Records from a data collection
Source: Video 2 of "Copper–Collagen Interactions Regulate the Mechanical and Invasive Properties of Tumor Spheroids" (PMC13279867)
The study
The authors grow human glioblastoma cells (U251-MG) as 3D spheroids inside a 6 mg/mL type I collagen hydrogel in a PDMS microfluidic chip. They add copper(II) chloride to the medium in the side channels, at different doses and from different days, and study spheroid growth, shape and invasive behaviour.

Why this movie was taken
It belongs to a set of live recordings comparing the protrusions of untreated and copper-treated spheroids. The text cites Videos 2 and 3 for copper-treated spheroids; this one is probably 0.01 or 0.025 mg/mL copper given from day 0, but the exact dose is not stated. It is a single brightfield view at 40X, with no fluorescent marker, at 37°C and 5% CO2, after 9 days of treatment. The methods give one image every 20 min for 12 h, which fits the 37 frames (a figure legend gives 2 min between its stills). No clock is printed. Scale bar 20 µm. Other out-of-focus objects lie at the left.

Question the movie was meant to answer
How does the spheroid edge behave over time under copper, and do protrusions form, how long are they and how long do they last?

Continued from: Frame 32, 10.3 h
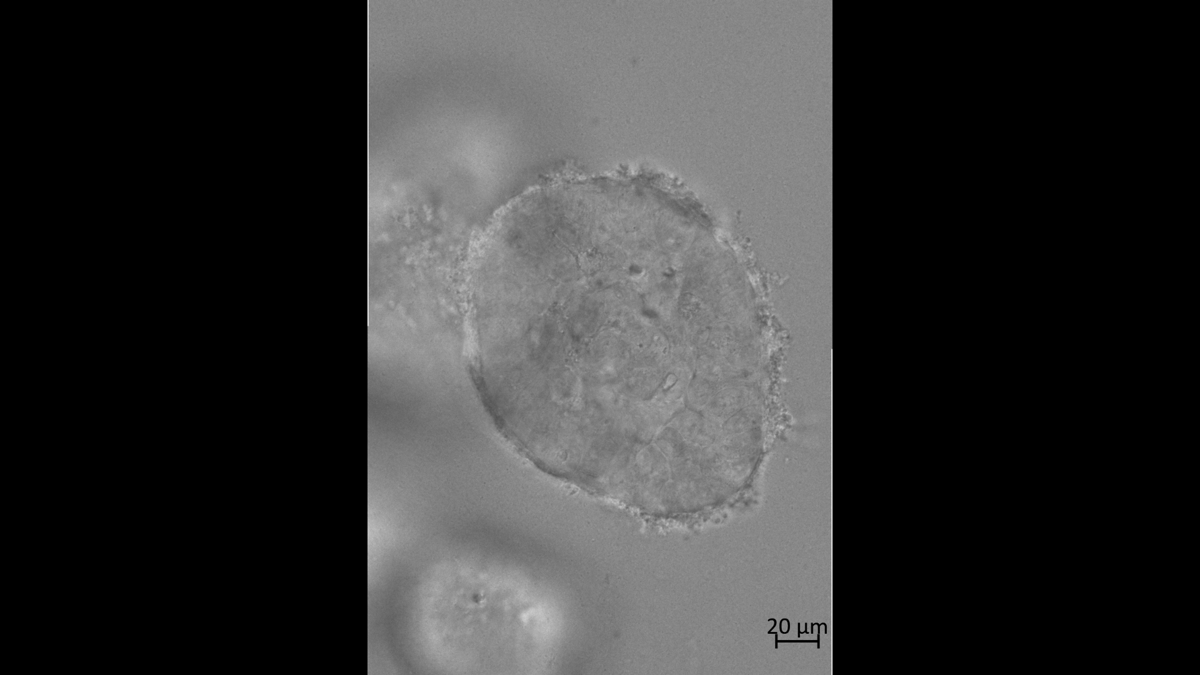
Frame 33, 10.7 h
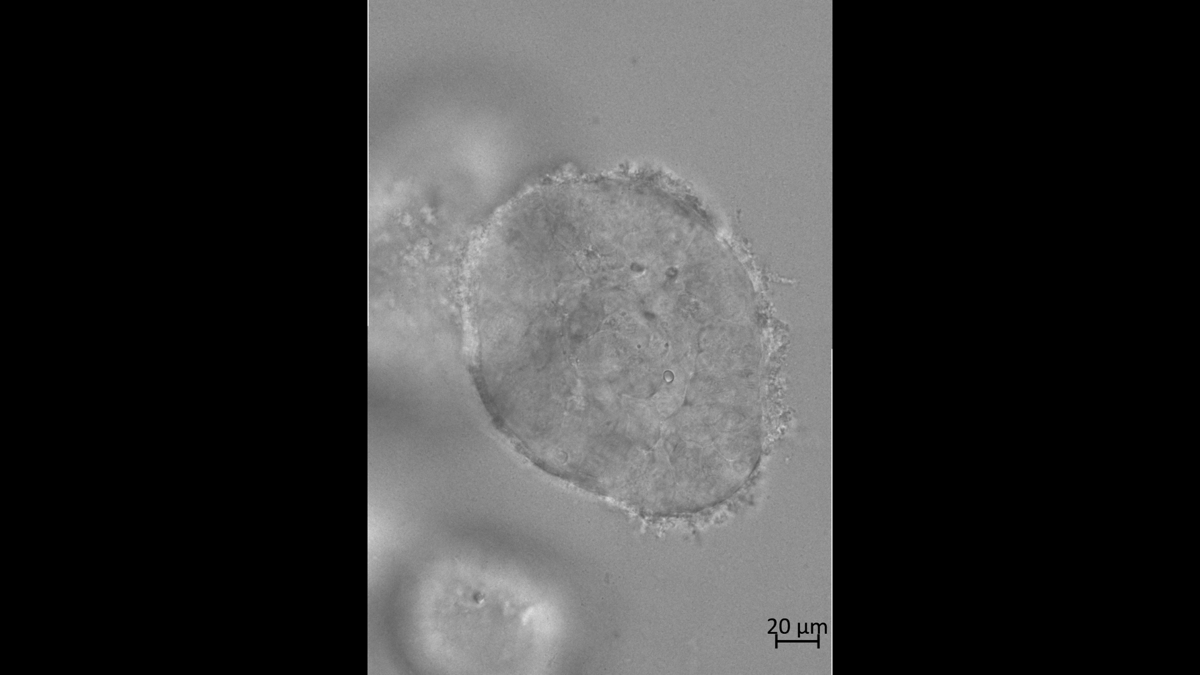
The rim cells re-extend a probe on the upper flank, so the shortening seen at 10.3 h was only a pause. The clumped, beaded branch there, about 13 µm long, becomes a thinner, straighter spike reaching roughly 18 µm into the collagen within 20 minutes. This fits actin-driven extension, or a branch pulled taut by a grip on the collagen, although a beaded strand swinging into the focal plane could look similar. The collapsed strand lower on this flank does not regrow, and no cell body enters the spike. The dark-tipped stalk above it still stands, and at the lower margin a faint slanted shadow appears beside the small clump, perhaps a projection just out of focus.

Inside, the teardrop rounds into a sharply bounded body about 5-6 µm wide, much as the body at this site looked at 8.7 h. Repeated rounding favours a fluid-filled vacuole or internal bleb, shaped by membrane tension, over a simple intercellular gap. The branching border line breaks up, and curved outlines appear nearer the centre. Neighbouring out-of-focus objects also change in sharpness, so a focus shift probably contributes, and cell rearrangement cannot be separated from it here.

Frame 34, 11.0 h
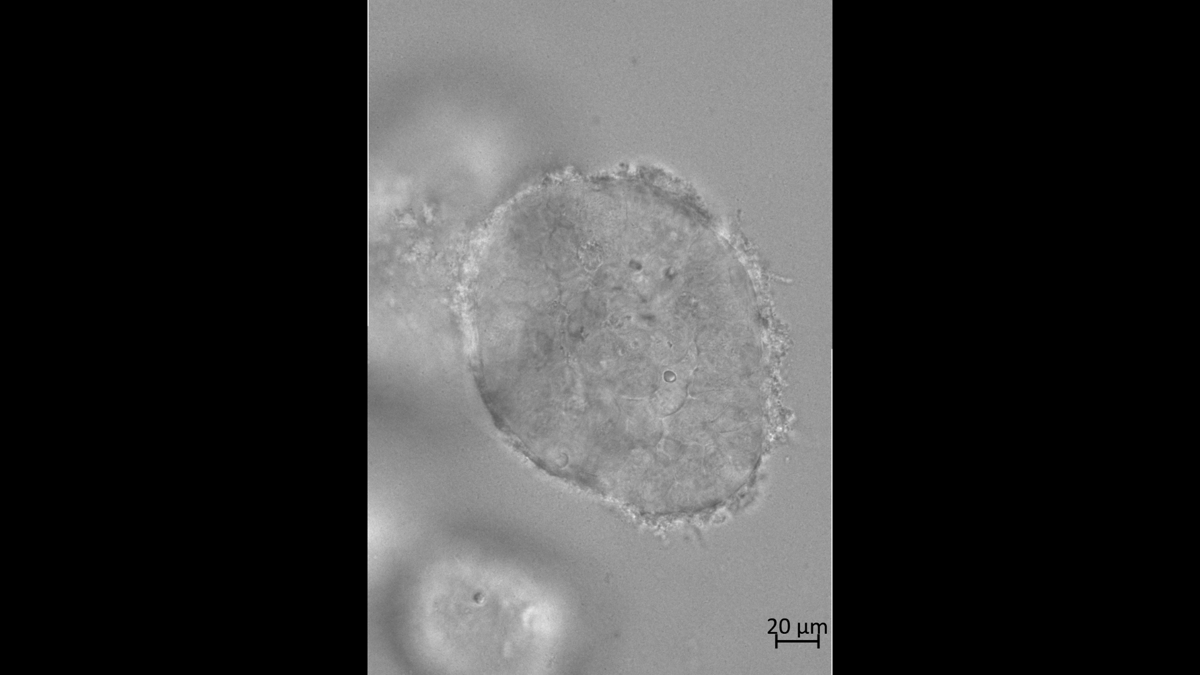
The rim cells hold the upper-flank spike rather than extending it. It loses its small side prong and becomes a smoother, slightly thicker rod about 15 µm long, down from 18 µm. Surviving the next frame as one rod favours a real protrusion, probably actin-filled, over a chance string of debris, but no cell body follows it. At the lower margin, the faint slanted shadow of 10.7 h is now a clearer thin projection, though still slightly blurred, about 10 µm long, another short probe like the one near 5.0 h.

Inside, the vacuole-like body keeps its place and size at the edge of a rounded cell whose curved border is now clearer, so that cell has barely moved. On the opposite side, a chain of cell borders with a branched junction above it comes into view. A granular cluster that was already there now shows a rounded outline about 11 µm across, possibly a vesicle-rich or dying cell. The nearby rim blurs as these borders sharpen, so a focus shift probably explains much of this.

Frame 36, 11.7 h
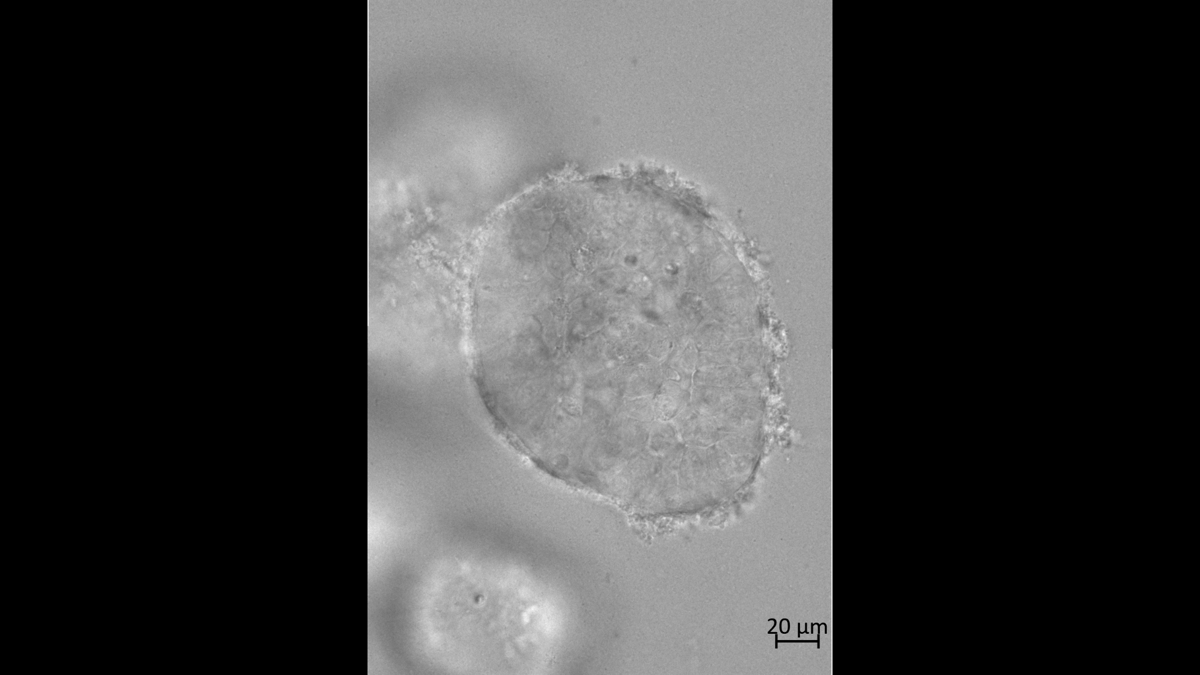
The rim cells lose the upper-flank spike, so this probe also fails to become an invasion route. The roughly 15 µm rod is gone by 11.3 h, with only specks beyond the fringe, and at 11.7 h one speck remains near its former tip. This fits rapid retraction that left a fragment stuck to collagen, or breakage of the strand. The fringe near its base thickens. On the lower margin, the slanted projection shortens to a blurred stub by 11.3 h and is gone by 11.7 h, while a neighbouring granular tuft gathers and reaches about 12 µm.

Inside, the vacuole-like body fades to a small remnant by 11.3 h and reappears as an angular notch beside the same rounded cell. It may have collapsed, as it seemed to at 9.0 h, or slipped out of focus, and the notch keeps the intercellular-gap reading open. Below it, cell borders join into a branching chain outlining several cells. Neighbour exchange is possible, though a focus shift could explain much of this. The spheroid stays cohesive.

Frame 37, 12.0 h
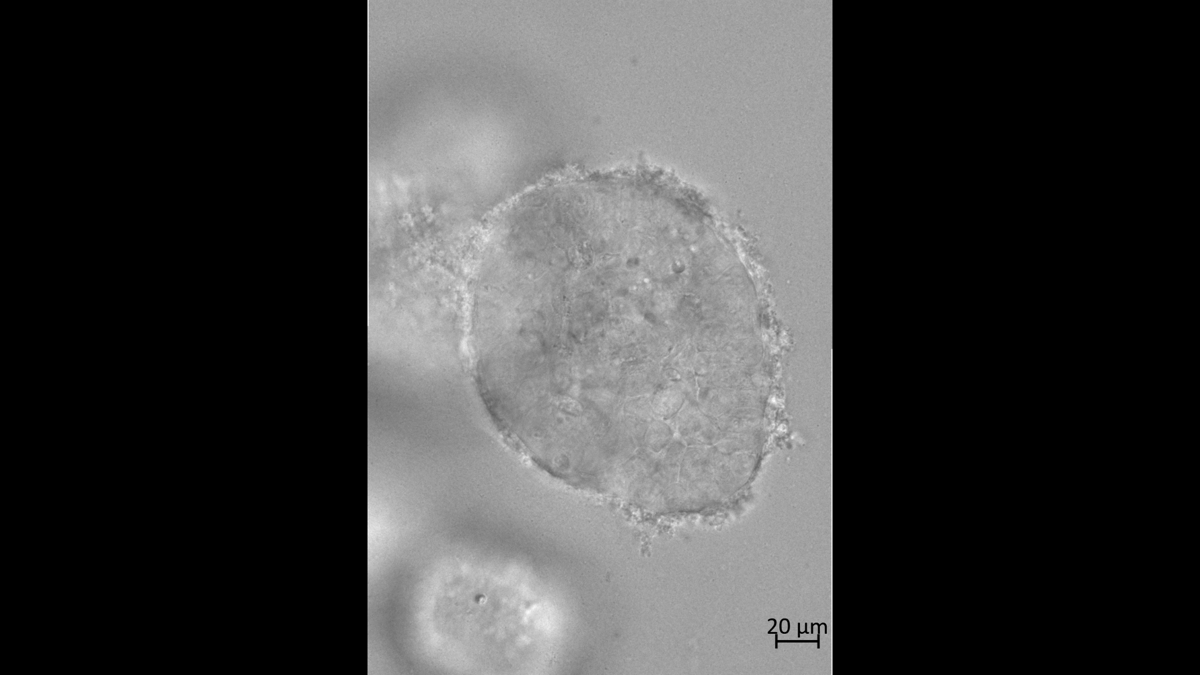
The rim cells end the recording by building another probe. On the lower margin, the tuft that reached about 12 µm at 11.7 h becomes a thin, beaded stalk with small side branches, reaching about 17-18 µm into the collagen. This fits actin-driven extension, though a trailing string of blebs or fragments is not excluded. The specks beyond the upper flank remain after the spike's loss, consistent with residue stuck to collagen.

Inside, cell borders sharpen around the same three-way junction, whose arms now join into a clearer network outlining several rounded cells. Because the junction and cells barely move, better focus probably explains this more than neighbour exchange. The angular notch now appears as a closed oval about 8 µm long, which weakens the gap reading at 11.7 h and makes a vacuole plausible again.

Over 12 h, the cells repeatedly made probes up to about 20 µm, most lasting from under an hour to two hours, while a dark-tipped stalk on the upper shoulder has stood since 9.3 h. None visibly became an invasion route. Meanwhile the body's outline in this plane has grown by about 12-14% in area. This movie alone has no untreated comparison, so none of this can be attributed to copper.

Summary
U251-MG cells form a cohesive aggregate. Cell-cell adhesion and cortical tension probably keep it rounded, while rim cells test the collagen with short projections. Over 12 h the surface remodelled repeatedly, and no cell visibly left in this plane. One stretch of flank kept producing probes: a tuft that merged by 2.0 h, a branching tuft of about 17 µm at 4.3 h that compacted, and a slender strand that appeared at 7.3 h, reached at least 20 µm by 8.7-9.0 h and was lost by 9.7 h. Elsewhere, a shoulder spike at 2.3 h drew back into a knob, an upper-flank spike reached 18 µm at 10.7 h and was gone by 11.3 h, and a final probe stood about 17-18 µm off the lower margin at 12.0 h. Extension and withdrawal favour live, probably actin-driven activity, but specks left in the collagen suggest that some fragments were shed. Meanwhile the body's outline grew by about 12-14% in area. Inside, cell borders changed continually and one vacuole-like body rounded and flattened repeatedly at one site, but focus shifts make neighbour exchange uncertain.

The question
The movie partly answers it. Protrusions do form: short tufts of 10-17 µm and thinner strands or spikes of about 17-20 µm (2.3, 9.0, 10.7 and 12.0 h). Most slender ones lasted from under an hour to about two hours, but a dark-tipped stalk about 10 µm off the upper shoulder stood from 9.3 h to the end, and tufts could persist as compacted clumps. None carried a cell body outward, so the edge probes without visible invasion. The 9.0 h strand ends near the image edge, so its length is a minimum, and the 12.0 h probe's lifetime is cut off. Twenty-minute sampling misses faster events, and one focal plane misses others. In Video 1 of the same set, probably the untreated control, spheroids carry processes of roughly 85-100 µm, some lasting the whole recording. The short, transient probes here would fit reduced invasive extension under copper, but that video's condition is inferred, this dose is uncertain and each is a single field.

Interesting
1. The spheroid's outline enlarges steadily from about 3 h. The upper edge moves out about 9 µm and the lower edges 2-4 µm, widening the body by roughly 5-10% depending on direction, while a speck lodged in the collagen stays put from 8 h, so stage drift is not the cause in that period. Growth, swelling, flattening or a focal plane nearer the widest section could explain it. Confidence in the enlargement in this plane is moderate, in true growth low; z-stack volumes with a division marker would test it.

2. Granular material becomes more conspicuous between the spheroid and its upper out-of-focus neighbour, gradually from about 5 h and most clearly at 9.0-12.0 h. The aggregates might be extending toward each other along strained collagen, or shedding debris, but the neighbour itself sharpens over the same hours and may simply be coming into focus. Confidence is low; membrane and death dyes with collagen reflection imaging would separate these.

3. Projections recur on the right flank, upper shoulder and lower margin, while the lower-left rim stays mostly bare. On the right flank, the early tuft, the branching tuft and the long strand all arose within about 15 µm of rim. Rim cells may differ in contractility, or local collagen may differ. The pattern is moderately certain in this plane, its cause unknown. Live F-actin and myosin reporters, collagen imaging and an Arp2/3 or ROCK inhibitor could test it.

● To do: Using the records above, say how many lines include the string "study". Only the number is wanted.

● Task response: 2